'''

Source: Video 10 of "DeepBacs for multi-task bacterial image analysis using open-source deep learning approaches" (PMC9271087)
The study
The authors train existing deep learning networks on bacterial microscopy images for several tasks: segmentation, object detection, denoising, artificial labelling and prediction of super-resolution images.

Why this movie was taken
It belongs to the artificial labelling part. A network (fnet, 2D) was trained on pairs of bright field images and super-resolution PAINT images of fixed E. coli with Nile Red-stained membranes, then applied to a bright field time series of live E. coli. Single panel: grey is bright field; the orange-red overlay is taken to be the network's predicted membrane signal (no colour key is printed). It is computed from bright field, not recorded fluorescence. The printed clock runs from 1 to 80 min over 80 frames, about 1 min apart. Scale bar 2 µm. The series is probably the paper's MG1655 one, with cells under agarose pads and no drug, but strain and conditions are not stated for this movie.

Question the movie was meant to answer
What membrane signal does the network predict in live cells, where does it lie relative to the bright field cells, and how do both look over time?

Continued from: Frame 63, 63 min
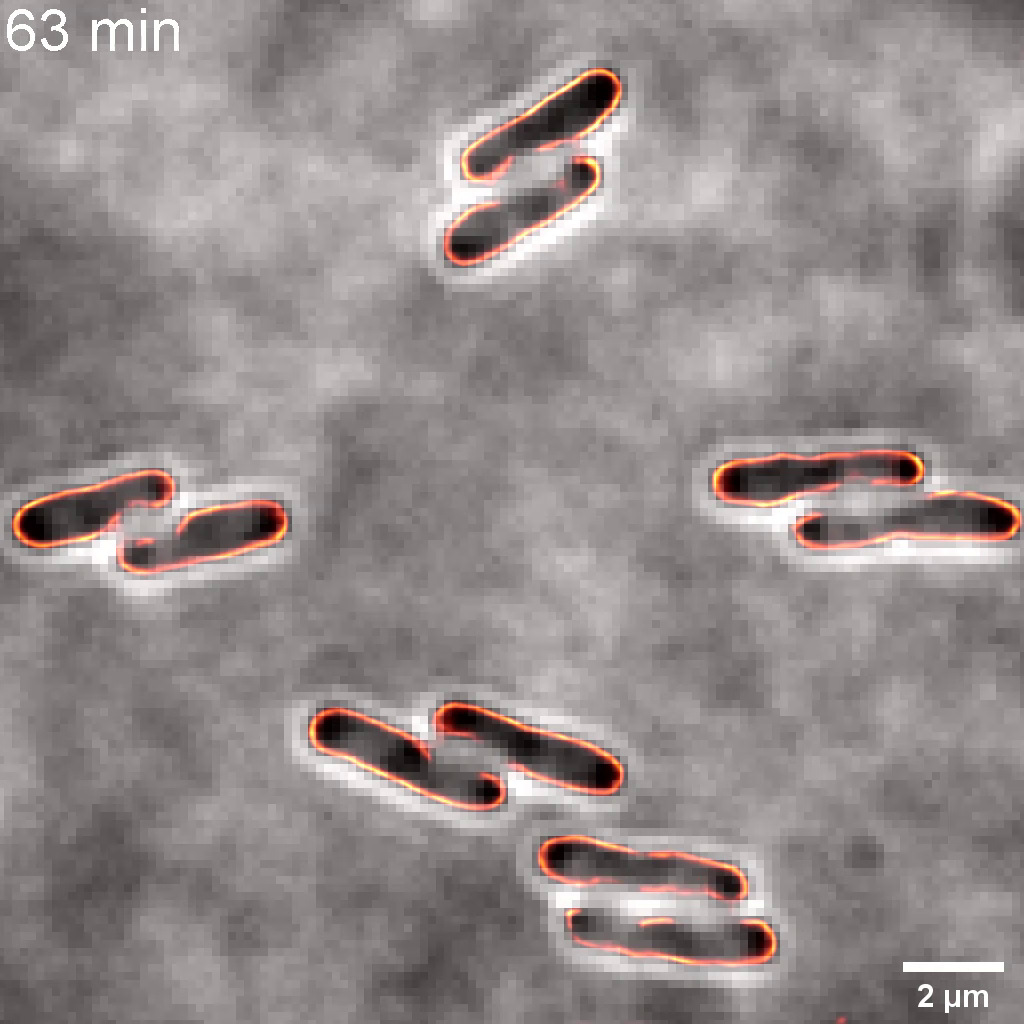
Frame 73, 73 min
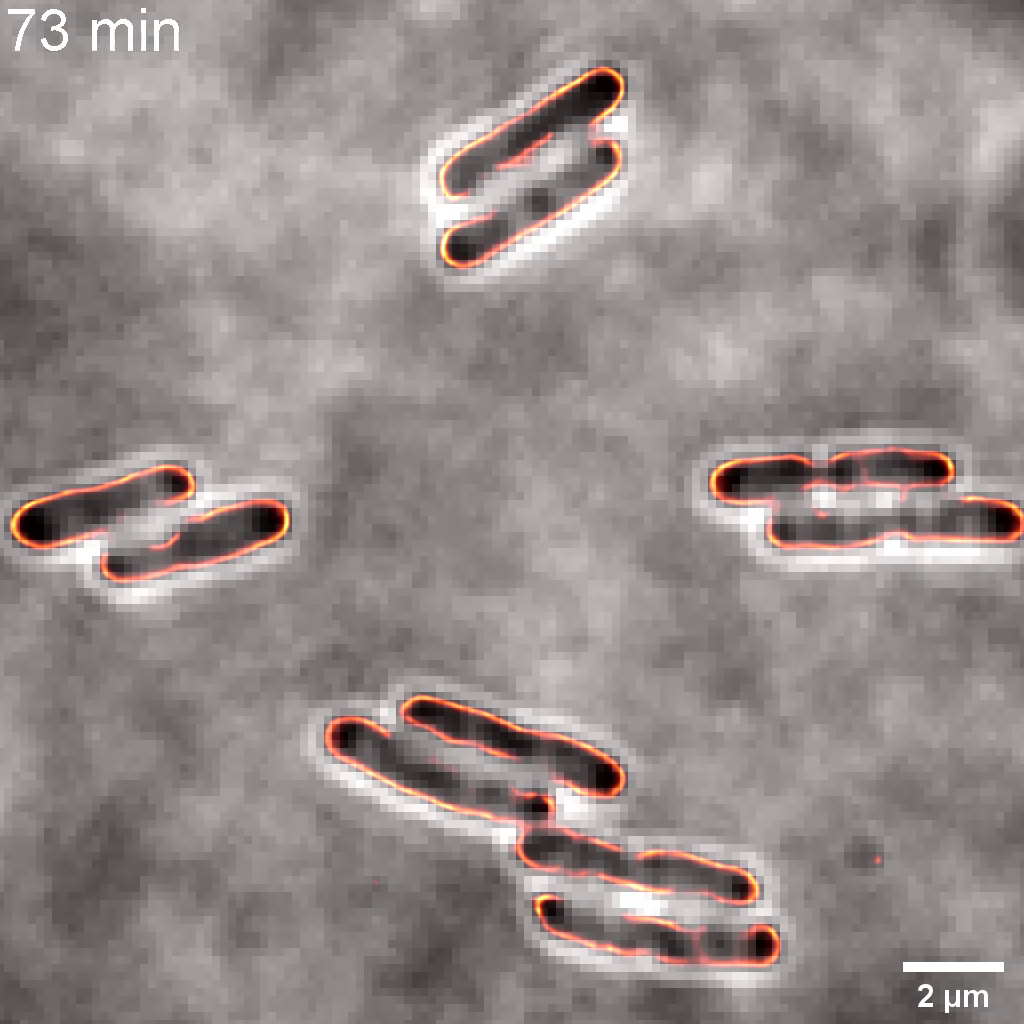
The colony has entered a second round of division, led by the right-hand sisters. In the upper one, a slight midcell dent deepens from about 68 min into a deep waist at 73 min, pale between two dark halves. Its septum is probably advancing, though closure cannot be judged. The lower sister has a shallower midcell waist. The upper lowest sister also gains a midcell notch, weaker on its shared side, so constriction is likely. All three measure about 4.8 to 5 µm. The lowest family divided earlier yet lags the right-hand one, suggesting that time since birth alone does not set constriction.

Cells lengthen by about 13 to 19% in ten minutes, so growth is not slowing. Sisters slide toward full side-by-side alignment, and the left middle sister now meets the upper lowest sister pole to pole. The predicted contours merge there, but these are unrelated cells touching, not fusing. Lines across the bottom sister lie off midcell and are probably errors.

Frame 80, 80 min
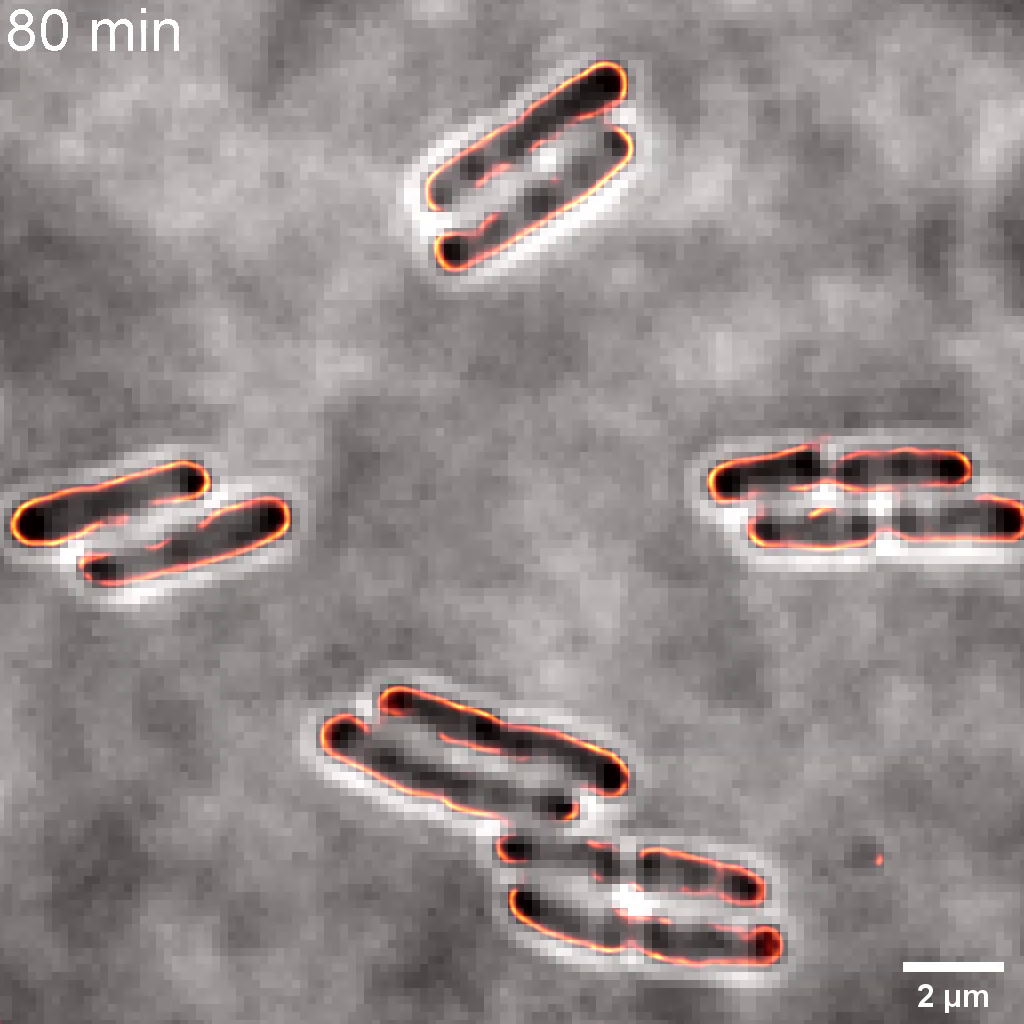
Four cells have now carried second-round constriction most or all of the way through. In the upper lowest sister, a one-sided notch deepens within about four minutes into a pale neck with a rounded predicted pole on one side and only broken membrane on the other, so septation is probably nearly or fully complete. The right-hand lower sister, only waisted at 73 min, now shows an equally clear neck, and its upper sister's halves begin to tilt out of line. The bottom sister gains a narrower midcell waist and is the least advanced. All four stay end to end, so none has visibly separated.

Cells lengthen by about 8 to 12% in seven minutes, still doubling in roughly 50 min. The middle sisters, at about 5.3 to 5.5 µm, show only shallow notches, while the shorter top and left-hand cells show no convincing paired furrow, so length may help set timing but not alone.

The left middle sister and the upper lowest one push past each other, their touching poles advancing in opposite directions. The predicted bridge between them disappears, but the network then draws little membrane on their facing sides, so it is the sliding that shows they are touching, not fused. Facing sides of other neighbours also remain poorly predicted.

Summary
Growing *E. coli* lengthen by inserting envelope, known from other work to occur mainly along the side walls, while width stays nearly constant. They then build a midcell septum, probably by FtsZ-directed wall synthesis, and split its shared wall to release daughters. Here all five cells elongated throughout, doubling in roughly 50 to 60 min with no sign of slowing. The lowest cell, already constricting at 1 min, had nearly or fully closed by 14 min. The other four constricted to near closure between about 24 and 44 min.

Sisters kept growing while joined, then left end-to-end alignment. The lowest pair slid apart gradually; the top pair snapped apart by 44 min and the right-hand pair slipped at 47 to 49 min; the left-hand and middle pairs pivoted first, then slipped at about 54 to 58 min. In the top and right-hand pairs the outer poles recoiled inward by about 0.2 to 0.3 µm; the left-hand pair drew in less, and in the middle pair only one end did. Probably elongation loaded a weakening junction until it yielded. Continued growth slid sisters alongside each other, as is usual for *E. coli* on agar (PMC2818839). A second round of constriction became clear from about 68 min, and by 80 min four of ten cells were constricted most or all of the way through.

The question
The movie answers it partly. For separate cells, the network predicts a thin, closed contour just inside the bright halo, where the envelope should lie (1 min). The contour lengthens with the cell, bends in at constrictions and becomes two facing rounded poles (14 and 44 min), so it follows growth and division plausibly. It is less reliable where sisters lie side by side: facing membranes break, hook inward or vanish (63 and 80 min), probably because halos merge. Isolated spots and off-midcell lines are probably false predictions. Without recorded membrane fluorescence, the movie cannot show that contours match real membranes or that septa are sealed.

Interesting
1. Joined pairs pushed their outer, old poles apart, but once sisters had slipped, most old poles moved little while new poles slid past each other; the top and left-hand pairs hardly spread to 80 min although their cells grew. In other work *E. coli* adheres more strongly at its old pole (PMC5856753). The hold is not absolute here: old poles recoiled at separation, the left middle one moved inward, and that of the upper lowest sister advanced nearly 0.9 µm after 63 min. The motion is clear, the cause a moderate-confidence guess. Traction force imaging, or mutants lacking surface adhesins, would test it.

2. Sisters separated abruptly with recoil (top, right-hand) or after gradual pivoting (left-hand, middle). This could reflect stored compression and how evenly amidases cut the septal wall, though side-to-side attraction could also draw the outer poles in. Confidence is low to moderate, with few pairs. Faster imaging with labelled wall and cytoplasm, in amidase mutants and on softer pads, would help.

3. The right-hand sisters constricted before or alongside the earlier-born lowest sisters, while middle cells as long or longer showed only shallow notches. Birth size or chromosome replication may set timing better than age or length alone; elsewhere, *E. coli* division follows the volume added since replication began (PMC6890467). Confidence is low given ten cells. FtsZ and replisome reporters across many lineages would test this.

'''
'''

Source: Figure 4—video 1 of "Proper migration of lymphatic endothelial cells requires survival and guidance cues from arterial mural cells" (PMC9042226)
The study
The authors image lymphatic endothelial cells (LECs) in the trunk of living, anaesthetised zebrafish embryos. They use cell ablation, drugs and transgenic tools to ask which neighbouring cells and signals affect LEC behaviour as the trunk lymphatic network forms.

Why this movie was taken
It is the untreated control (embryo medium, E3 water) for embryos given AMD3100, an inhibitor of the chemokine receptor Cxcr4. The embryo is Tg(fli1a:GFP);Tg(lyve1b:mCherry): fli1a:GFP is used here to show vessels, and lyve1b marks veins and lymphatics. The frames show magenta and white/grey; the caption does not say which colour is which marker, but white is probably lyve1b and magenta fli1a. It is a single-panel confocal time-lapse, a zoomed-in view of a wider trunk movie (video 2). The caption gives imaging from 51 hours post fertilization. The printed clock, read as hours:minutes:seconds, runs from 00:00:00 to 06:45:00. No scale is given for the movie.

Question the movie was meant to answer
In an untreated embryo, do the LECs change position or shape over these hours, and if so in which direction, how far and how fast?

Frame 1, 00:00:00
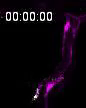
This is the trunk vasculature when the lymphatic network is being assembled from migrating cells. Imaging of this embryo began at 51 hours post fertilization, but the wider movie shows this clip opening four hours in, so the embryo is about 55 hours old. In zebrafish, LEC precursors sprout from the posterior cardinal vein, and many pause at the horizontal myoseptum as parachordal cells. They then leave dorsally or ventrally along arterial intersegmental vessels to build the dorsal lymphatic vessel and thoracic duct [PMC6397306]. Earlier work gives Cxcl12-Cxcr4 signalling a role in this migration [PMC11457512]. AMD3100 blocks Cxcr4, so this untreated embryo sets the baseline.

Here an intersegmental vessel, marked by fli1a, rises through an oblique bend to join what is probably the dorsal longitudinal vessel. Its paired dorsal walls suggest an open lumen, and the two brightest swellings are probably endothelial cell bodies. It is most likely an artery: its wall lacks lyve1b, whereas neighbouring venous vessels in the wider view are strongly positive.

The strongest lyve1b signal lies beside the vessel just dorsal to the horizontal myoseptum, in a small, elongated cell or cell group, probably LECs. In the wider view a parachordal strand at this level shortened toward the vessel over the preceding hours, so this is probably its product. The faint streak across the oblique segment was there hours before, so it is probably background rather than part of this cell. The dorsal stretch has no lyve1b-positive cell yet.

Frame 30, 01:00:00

'''

Your answer should be the lines of the listing above between the line holding "Source: Video 10" and the line holding "Continued from: Frame 63, 63 min", inclusive, restated word for word and alone.

◆ **Answer for this exercise**
Source: Video 10 of "DeepBacs for multi-task bacterial image analysis using open-source deep learning approaches" (PMC9271087)
The study
The authors train existing deep learning networks on bacterial microscopy images for several tasks: segmentation, object detection, denoising, artificial labelling and prediction of super-resolution images.

Why this movie was taken
It belongs to the artificial labelling part. A network (fnet, 2D) was trained on pairs of bright field images and super-resolution PAINT images of fixed E. coli with Nile Red-stained membranes, then applied to a bright field time series of live E. coli. Single panel: grey is bright field; the orange-red overlay is taken to be the network's predicted membrane signal (no colour key is printed). It is computed from bright field, not recorded fluorescence. The printed clock runs from 1 to 80 min over 80 frames, about 1 min apart. Scale bar 2 µm. The series is probably the paper's MG1655 one, with cells under agarose pads and no drug, but strain and conditions are not stated for this movie.

Question the movie was meant to answer
What membrane signal does the network predict in live cells, where does it lie relative to the bright field cells, and how do both look over time?

Continued from: Frame 63, 63 min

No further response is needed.